China’s New Listing Policy Aims to Deepen Mainland-Hong Kong Financial Ties

China’s New Listing Policy Aims to Deepen Mainland-Hong Kong Financial Ties

China has introduced a significant policy shift allowing companies in the Greater Bay Area (GBA) that are already listed on the Hong Kong Stock Exchange (HKEX) to also seek listings on the Shenzhen Stock Exchange (SZSE). This move is designed to open up the Chinese mainland’s stock market further and to strengthen financial integration within the Greater Bay Area, which includes Hong Kong, Macao, and nine cities in Guangdong province such as Shenzhen and Guangzhou [para. 1][para. 3][para. 4]. The new guidelines were finalized in August 2024 as part of the “Opinions on Further Advancing Shenzhen’s Comprehensive Pilot Reforms to Deepen Reform and Innovation and Expand Opening-Up,” and they were publicly released by the State Council and the Communist Party Central Committee in June 2024 [para. 2].

Historically, mainland stock market access was tightly restricted.
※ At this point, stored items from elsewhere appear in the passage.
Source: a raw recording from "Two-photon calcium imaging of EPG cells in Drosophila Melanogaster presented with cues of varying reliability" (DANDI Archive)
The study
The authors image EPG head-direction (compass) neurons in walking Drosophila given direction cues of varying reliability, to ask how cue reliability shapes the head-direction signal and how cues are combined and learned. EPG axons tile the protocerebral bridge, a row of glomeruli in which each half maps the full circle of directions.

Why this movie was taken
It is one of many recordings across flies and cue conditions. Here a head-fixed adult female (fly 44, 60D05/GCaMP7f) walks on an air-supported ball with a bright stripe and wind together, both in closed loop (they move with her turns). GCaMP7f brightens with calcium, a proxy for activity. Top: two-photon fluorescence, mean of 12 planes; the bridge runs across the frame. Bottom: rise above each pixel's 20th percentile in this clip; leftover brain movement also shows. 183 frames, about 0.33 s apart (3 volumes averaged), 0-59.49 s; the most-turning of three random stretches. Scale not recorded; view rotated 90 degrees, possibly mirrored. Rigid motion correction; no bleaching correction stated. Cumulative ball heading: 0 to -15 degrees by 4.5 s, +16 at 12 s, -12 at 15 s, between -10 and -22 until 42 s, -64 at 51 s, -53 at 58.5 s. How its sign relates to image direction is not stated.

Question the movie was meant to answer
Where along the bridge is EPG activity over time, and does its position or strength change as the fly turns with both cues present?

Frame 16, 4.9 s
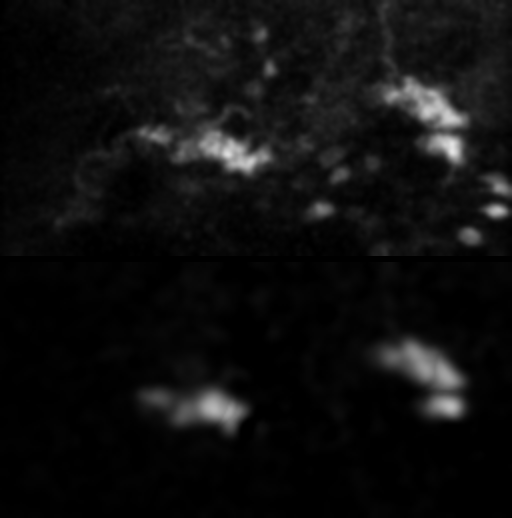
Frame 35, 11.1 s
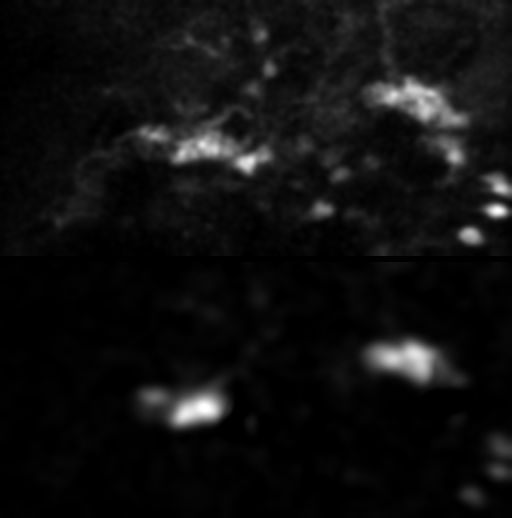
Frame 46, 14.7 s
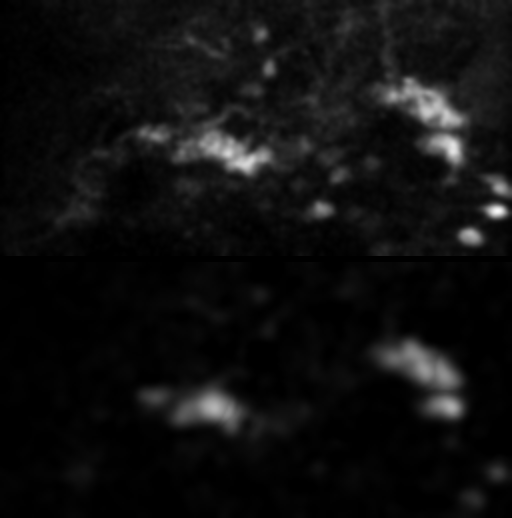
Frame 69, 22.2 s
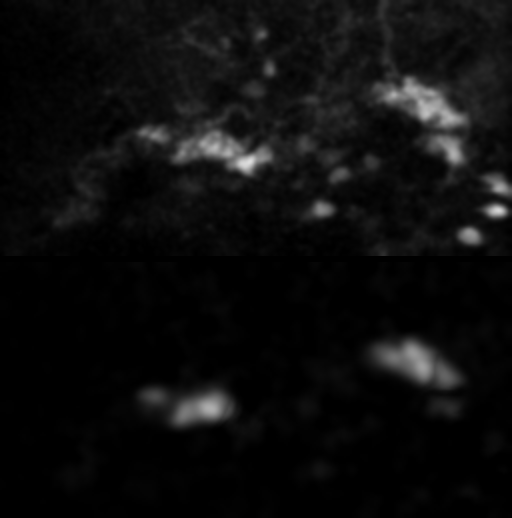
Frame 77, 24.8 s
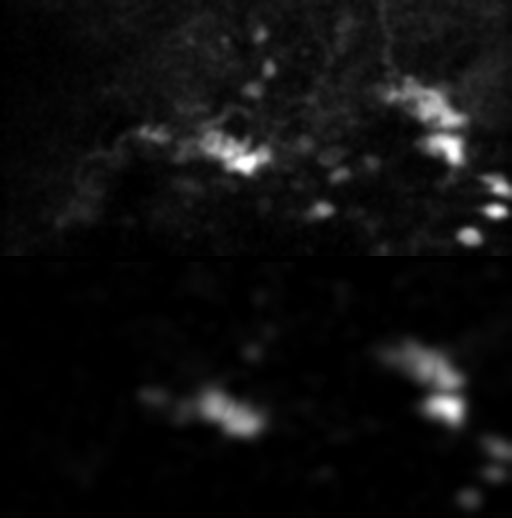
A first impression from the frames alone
The bump brightens in place just before it moves in three of the outward shifts. Seen: both main clusters are brighter at 3.3 s than at 1.6 s, at 23.5 s than at 22.2 s, and at 42.5 s than at 40.5 s, each time at or near the held position and within about 1 s or so of an outward shift. The same glomeruli are compared, so their baselines cancel. The notes describe the 42 s case, and mention the 23.5 s brightening only as part of a backward slip. Known: EPG bumps are brighter with faster turning. Inference: the gain rise may mark the start of walking or turning, or a preparatory drive that arrives before the bump is rotated. Heading is listed only every 1.5 s, so the order relative to the turn is unknown. Three events could be chance.

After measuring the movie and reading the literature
Compass signal brightens about when it starts moving
In one walking fly, the compass signal brightened by roughly 20-30% at its peak around three of its shifts, starting within about one frame (a third of a second) of the first detectable movement of the signal, so these data cannot show a warning before the turn, and a brighter compass during turning is already known.

The test that would decide this claim, amplitude against full-rate ball yaw and forward speed, cannot be run on the clip. The test that can, the order of brightness and bump position, is unresolved and leans slightly against my own reading: the summed signal crosses threshold one frame before phase in 2 of 3 events, the peak index in 1 of 3. One frame is a third of a second, and the sum is the least noisy index.

The compass is a bump of EPG activity on the protocerebral bridge. The first reader saw it brighten at a held position before three outward shifts. The brightening is real in 3 of 3: the peak index rose 31%, 19% and 28%, the summed signal 15%, 4% and 12%, against a largest still-period peak change of 7.5%.

"In place" is too strong. All three intervals contain bump displacement beyond still noise: a step in the first, a small backward slide in the second, a 20-degree excursion and return in the third. Only the third shows a large gain rise at near-matched position. Yet rises of 8-11% (frames 6-9) and 4-12% (69-72) occur with phase inside noise, which favours the first reader.

The order does not generalise: 5 of 13 shifts from stillness over six movies had a rise, 0 of 5 in the other four flies, and two outward shifts here had none. Within this fly, 2 of 8 had a clear rise, rare in still frames without a shift.

I favour movement-linked gain, at about 65%. After position correction, amplitude peaks 2-5 frames after bump speed in 6 of 6 movies, but above chance in only 4 of 6; uncorrected, 1 of 6; rises coincide with bump movement above chance in 2 of 6. Correlation with listed heading is about 0.1 in this movie. The cause is untested.

Could the processing have produced it? The rise itself is unlikely to come from it. The order could: three volumes are averaged per frame, twelve planes per image, GCaMP7f is slow, and the baseline choice moves the peak-index onset. The clip is one minute, chosen for turning, and axial motion cannot be seen in a plane average.

The nearest opened paper, PMC9729112, reports EPG amplitude correlated with rotational speed, largely dependent on ExR2 dopamine neurons; PMC5440168 reports the same gain relation. The source paper compares amplitude across cue conditions; I found no onset alignment in passages read, and its figures were unavailable. What is left is only whether gain leads phase by less than a frame.

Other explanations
1. Gain rise before the bump is rotated (preparatory or other). For: summed signal first by one frame in 2 of 3 events; early rises in events 1 and 2 with phase inside noise; pre-shift rises in this fly (2 of 8 clear). Against: no resolution below 0.33 s and a more sensitive index; shifts at 13.1 and 49.7 s without a rise; 0 of 5 in the other flies; P-EN spikes follow rotation by about 0.12-0.13 s, which speaks only to that input. About 10%; a true preparatory drive would also need full-rate yaw.
2. General locomotor or arousal gain (forward walking, grooming). Would naturally raise gain without moving the bump, so it fits the early rises. Not testable here. About 17%.
3. Position or shape effect: phase explains 43% of sum and 19% of peak variance before 44 s; event 2's sum rises 4% while its peak rises 19%. Event 3 at near-matched phase still rises 12% (sum). About 5% alone, contributes to events 1 and 2.
4. Motion, focus, bleaching, display: small shifts, steady background, opposite-signed changes along the bridge, fixed contrast. Axial motion not excluded. About 3%.
Selection of three events out of a few shifts affects the order claim, not the brightening.

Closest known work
Nearest: PMC9729112 (opened by keyword): EPG bump amplitude correlates with rotational speed, said to confirm previous reports; hyperpolarizing ExR2 dopamine neurons almost eliminates the correlation. Same: brightening tied to turning, same cells. Differs: speed-binned averages, not aligned to shift onset.
PMC5440168 (opened by keyword): E-PG bump amplitude, not width, varies with angular velocity (Fig. 9D,E, ellipsoid body); a supplement quantifies bridge transients by turn speed; P-EN spikes follow rotation.
PMC10881393, PMC10168698: titles and abstract openings only.
Left as new: nothing established; only the unresolved sub-frame order of gain and phase.

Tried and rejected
My first reading, that the bump was already moving whenever it brightened: the onset test does not support it for event 2, and for the sum in event 3. Hand-drawn ROIs, replaced by bins. Windowed heading correlation: finds r 0.6-0.7 elsewhere, almost nothing in main. Uncorrected frame-rate lags: 1 of 6 movies beats circular shifts. Automatic shift detector: finds one of the three events; thresholds mine. Amplitude-rise list: coincidence with movement above chance in 2 of 6. Phases for bridges that are partly dim (rec_15981951, rec_15981957) are approximate; left and right phases drift apart in rec_15981957.

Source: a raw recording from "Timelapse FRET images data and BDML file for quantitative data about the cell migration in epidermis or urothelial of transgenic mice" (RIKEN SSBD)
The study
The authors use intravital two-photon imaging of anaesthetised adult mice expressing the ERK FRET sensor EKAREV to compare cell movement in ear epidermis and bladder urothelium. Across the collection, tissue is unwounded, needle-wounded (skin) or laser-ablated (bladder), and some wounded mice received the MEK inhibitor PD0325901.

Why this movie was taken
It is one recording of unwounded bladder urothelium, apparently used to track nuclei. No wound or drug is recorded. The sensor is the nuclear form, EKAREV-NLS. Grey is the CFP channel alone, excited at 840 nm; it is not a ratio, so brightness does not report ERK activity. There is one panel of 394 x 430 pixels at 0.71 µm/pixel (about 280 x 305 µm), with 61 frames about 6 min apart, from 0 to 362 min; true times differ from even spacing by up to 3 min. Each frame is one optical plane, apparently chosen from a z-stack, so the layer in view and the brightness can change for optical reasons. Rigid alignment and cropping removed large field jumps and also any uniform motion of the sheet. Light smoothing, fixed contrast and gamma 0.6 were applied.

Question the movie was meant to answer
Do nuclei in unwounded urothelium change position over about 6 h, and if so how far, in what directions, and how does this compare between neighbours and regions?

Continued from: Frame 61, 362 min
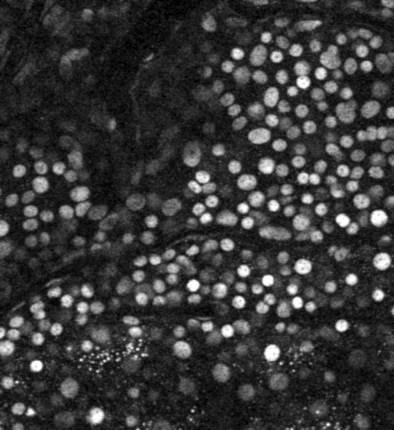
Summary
The urothelium holds its cells in a stratified sheet over lamina propria, so wall stretch carries neighbouring nuclei together. From 0 to 72 min it stretched: spacing grew by roughly 11% along one axis and about 5% across it, mostly by 42 min. Two slender nuclei in the lower fold separated by a further 8%, so the lamina propria stretched too. Bladder filling, unfolding or relaxation of the mounted tissue could cause this. Length then held to about 205 min and was slowly given back, by 2 to 3% by 253 min and more later, ending only about 1 to 3% above its starting value; about 4% of the crosswise gain remained.

On top of this, the field skewed and changed length by 1 to 5% from frame to frame, most strongly at 302 to 338 min. These swings varied mainly across the scan lines, were alike on both sides, passed smoothly through the folds and usually reversed in the next frame. Drift during scanning [as described for raster imaging, PMC6201912] is probably their main cause, and wall flexing is unproven.

Beneath the shared motion, neighbours kept their order but slowly shifted past one another. From 163 min a bright, shape-changing body moved through the lower left epithelium, probably a leukocyte. The sampled plane alternated between superficial cells with granules and deeper nuclei beside lamina propria ridges, which accounts for most nuclei that appeared or vanished. The drop in brightness at 157 min was an acquisition change. I saw no evident division or clear cell loss.

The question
Partly answered. Nuclei do change position. The largest lasting shifts, about 6 to 9 µm outward in the upper half and 4 to 9 µm below by 42 min, continued by 2 to 6 µm near the edges to 72 min. Later swings of 1 to 5 µm, and 5 to 8 µm near the upper edge at 302 min, were shared and mostly reversed; their opposite directions above and below the folds, and the still zone between, partly reflect alignment and scanning. Relative to its own neighbours a typical nucleus moved about 1.4 µm in 48 min, 2.2 µm in 96 min and 3.1 µm in 3 h, against about 0.7 µm of measurement error, with little lasting direction. Epithelium beside the lower fold stayed within a few µm of the lamina propria nuclei. I see no sustained directed migration of urothelial cells, but alignment hides whole-sheet travel, and single planes at changing depth could distort slow movement.

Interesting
1. A bright body near the lower left margin moved about 20 µm in roughly half an hour (169 to 205 min), drew out into a ribbon at least 18 µm long at 211 min, and kept changing outline in one place from 296 to 362 min. It may be a leukocyte passing between epithelial cells; in infected mouse bladders macrophages enter the urothelium [PMC7312419], but nothing here shows infection. I am confident it moves and reshapes, less that it is one cell throughout, and unsure of its type. A CD45 reporter with macrophage, neutrophil and T-cell markers, and emission spectra, would decide.

2. Neighbours slide past one another by about 3 µm in 3 h without a wound. This may be slow crawling, layers sliding or uneven strain. I am fairly confident of the size, less of the cause, because depth changes between frames. Full z-stacks with membrane labels, tracked in three dimensions, would separate them; a second scan direction would remove the skew.

3. Granules repeatedly returned as large nuclei beneath them dimmed (284, 314, 362 min). They may be lysosomes in umbrella cells, to which internalised apical membrane is sent [PMC5993304], lying above their own nucleus or above polyploid intermediate cells. Their order in depth is fairly secure; identities are not. Uroplakin, keratin, LAMP1 and membrane labels with DNA content would test this.

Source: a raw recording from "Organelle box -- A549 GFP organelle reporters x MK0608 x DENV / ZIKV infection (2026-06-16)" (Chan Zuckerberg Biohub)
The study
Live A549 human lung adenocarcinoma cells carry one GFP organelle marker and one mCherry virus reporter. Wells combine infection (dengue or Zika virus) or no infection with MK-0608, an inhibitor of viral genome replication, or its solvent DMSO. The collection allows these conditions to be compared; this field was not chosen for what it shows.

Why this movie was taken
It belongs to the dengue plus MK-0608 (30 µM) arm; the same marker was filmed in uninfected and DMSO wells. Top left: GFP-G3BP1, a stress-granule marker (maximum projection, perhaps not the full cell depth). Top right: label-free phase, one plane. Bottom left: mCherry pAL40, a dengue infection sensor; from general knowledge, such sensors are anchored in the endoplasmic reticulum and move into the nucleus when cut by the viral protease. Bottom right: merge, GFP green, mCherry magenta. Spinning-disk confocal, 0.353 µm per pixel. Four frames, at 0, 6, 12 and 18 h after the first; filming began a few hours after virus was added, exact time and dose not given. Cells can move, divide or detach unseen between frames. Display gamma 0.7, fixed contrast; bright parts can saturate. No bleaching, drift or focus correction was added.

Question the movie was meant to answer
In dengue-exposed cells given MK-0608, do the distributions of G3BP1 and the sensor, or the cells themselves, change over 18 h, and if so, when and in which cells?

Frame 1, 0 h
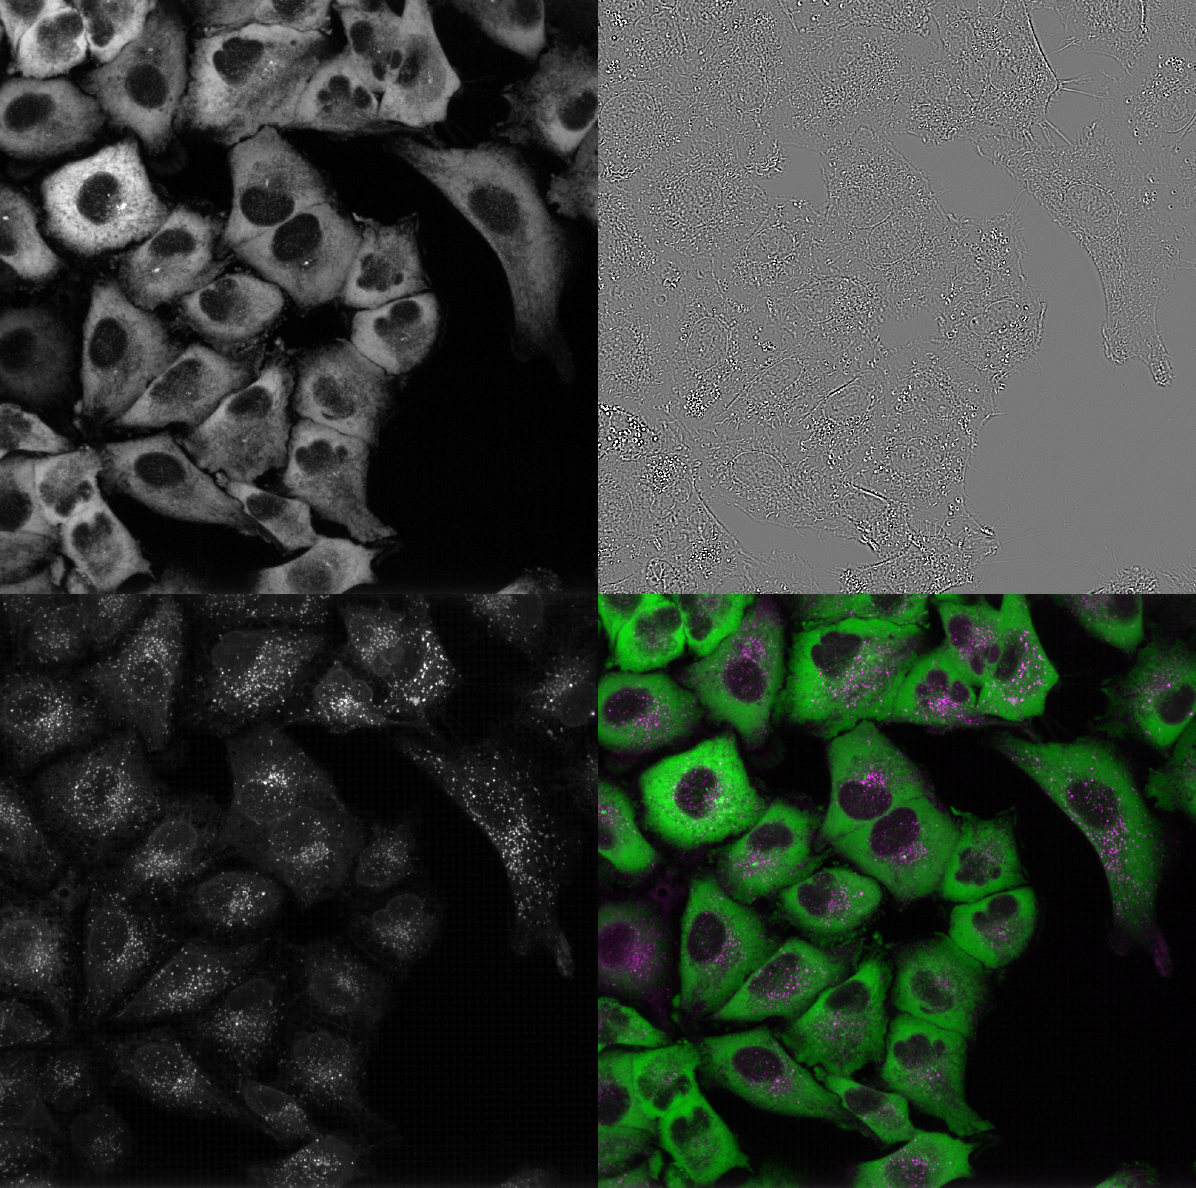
These A549 lung carcinoma cells report on two arms of infection. G3BP1 is an RNA-binding protein that normally stays dispersed in the cytoplasm; when stress stalls translation, it condenses with untranslated mRNA into stress granules. In other cells dengue often suppresses this response [PMC6613768]. The sensor reads viral protein activity: NS2B-NS3 protease made at the ER should cut it and send its mCherry into the nucleus, as a similar ER-anchored reporter does [PMC9640912]. MK-0608, a nucleoside analogue, blocks the viral polymerase, so incoming genomes could still be translated, but without amplification little protease should build up. The movie asks whether the cells stay quiet under this block.

At the start, the cells are spread and attached, many in contact with neighbours. G3BP1 fills their cytoplasm and is largely kept out of nuclei, with expression varying between cells. Several cells hold one or a few bright specks near the nucleus, too few for a widespread stress-granule response; uninfected cells carry the same specks, so they are not a sign of dengue. The sensor lies where uncut protein should be, in a dim cytoplasmic mesh and a rim around many nuclei, as expected for ER and nuclear envelope. Brighter perinuclear puncta lie over it, probably including mCherry in lysosomes. Some nuclei carry a faint haze, but none stands out as strongly filled, so there is no clear sign of cleavage, though this cannot show which cells took up virus. Several nuclei are deeply lobed; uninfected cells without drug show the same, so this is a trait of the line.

Before 2018, only companies registered on the mainland could list on Chinese exchanges. In 2018, this was expanded to include so-called “red-chip” companies—firms incorporated abroad but with primary business in China. In 2021, eligibility was broadened further to industries such as next-generation information technology and new-energy vehicles, some of which listed on Shanghai’s STAR Market [para. 3][para. 5]. The latest reform specifically enables GBA-registered companies listed in Hong Kong, including those registered in Hong Kong and Macao, to launch IPOs in Shenzhen—a first for non-mainland, non-red-chip firms [para. 3][para. 5]. However, the operational and regulatory details for this new cross-listing pathway have not yet been released [para. 6].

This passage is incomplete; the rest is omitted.